Alexandru and Toma Kohn

Alexandru and Toma Kohn

This is a photo of me and my brother, Toma Nicolae, taken in the garden of our childhood house in Beliu in 1938.

My brother Toma Nicolae and I were both born in Beliu, where we lived until 1940. I was born on 19th October 1932, my brother on 16th March 1936.

My childhood home was located at a corner opposite the Catholic church. The house was actually owned by a Romanian citizen who worked in the United States, and we rented it from him. We had three rooms: a kitchen, the shop and a very nice yard with flowers. We didn’t have a vegetable garden or any animals at home, only flowers. Our carpets were hand-made, manufactured by my mother. We heated with wood, as we had tile stoves in the rooms. We also had two servants, neither one of whom was Jewish. One of them worked in the kitchen, and the other helped take care of us.

When I was a child, my favorite holiday was Purim. In general I liked all the holidays however, as I could meet with my friends and it got us one more day without school. I attended the state kindergarten with other children, but I didn’t manage to finish the first primary grade in Beliu because I was kicked out of school.
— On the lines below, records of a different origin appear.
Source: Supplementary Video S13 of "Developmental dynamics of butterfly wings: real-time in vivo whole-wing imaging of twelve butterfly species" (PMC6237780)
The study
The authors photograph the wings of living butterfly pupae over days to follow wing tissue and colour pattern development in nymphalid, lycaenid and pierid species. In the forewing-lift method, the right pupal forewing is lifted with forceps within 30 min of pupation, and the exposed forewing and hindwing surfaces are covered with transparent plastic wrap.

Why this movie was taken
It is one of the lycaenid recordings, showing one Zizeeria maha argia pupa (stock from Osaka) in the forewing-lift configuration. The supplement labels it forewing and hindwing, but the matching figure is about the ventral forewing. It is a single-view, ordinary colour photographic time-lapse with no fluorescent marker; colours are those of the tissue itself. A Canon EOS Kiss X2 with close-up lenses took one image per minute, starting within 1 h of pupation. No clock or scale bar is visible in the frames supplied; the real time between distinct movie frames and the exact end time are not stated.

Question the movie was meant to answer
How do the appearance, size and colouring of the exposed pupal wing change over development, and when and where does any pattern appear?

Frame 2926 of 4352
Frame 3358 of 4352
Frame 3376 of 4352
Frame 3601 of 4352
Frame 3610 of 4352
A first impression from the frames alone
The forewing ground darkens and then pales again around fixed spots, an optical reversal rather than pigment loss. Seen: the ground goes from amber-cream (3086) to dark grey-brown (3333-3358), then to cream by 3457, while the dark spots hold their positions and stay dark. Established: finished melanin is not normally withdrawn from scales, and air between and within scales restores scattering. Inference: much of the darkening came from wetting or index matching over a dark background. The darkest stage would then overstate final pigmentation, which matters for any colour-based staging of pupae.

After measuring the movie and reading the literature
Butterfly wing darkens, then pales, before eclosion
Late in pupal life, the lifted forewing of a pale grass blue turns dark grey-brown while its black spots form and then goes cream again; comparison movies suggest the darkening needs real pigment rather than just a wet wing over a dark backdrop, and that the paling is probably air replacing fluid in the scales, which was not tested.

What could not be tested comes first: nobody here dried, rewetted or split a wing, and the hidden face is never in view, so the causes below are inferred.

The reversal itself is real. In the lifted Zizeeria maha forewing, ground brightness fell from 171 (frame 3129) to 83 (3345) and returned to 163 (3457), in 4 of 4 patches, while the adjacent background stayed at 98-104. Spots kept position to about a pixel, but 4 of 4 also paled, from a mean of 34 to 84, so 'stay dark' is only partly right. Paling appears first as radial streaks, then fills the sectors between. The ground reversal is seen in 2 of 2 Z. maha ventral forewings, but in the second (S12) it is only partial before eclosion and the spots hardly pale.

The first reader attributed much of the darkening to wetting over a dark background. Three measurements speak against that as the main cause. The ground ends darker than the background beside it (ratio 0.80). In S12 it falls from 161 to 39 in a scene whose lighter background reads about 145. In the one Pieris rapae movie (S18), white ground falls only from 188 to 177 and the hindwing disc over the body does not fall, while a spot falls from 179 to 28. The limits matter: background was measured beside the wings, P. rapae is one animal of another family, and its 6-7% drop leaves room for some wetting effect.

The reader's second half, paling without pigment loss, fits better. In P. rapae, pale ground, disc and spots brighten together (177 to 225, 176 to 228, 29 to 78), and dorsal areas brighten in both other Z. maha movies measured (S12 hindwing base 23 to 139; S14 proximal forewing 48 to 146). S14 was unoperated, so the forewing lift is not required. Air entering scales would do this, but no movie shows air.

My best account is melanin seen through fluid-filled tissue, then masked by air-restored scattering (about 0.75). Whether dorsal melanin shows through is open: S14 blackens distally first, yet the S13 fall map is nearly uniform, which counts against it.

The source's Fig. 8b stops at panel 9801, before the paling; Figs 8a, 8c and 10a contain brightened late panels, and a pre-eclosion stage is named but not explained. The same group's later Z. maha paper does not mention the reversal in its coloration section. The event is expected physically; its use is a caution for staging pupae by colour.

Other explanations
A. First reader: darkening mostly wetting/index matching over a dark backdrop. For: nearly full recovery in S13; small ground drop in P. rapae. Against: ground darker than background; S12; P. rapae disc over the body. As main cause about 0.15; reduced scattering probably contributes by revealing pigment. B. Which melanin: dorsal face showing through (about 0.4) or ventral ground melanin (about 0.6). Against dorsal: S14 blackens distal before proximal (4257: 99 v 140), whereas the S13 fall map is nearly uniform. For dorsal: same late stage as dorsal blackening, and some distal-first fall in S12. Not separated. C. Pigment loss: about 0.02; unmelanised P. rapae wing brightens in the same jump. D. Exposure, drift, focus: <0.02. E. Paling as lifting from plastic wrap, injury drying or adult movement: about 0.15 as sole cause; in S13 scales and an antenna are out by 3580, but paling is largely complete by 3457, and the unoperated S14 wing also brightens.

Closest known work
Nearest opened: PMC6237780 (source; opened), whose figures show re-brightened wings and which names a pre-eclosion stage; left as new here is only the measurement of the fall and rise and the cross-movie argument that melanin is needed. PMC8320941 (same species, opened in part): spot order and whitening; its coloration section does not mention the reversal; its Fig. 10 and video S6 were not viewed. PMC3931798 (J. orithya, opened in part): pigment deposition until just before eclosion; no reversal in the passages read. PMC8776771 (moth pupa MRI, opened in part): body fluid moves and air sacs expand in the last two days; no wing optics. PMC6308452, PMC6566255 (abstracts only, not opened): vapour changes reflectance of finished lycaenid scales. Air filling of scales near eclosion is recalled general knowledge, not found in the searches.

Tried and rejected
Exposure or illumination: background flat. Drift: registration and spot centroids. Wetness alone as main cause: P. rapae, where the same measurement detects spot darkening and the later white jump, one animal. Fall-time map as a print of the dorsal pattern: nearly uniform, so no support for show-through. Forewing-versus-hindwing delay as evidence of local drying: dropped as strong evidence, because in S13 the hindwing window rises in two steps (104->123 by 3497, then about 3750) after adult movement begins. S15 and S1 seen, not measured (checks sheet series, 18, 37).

I sensed the rise of anti-Semitism throughout my childhood. When we went to bathe, for example, all the children would stare at me because I was circumcised. I was different from those of my age, and children had learned all kind of things at home that gave them an aversion to Jews. Walking through the village we were sometimes told, ‘Hey Yid, go to Palestine!’ Everything only got worse when the legionaries came in the 1930s. In Beliu, a lawyer and the priest from a neighboring village were the leaders of the local legionary grouping. From 1938 onwards there was an anti-Jewish atmosphere throughout the area, and many Jews realized that it wouldn’t be good for Jews.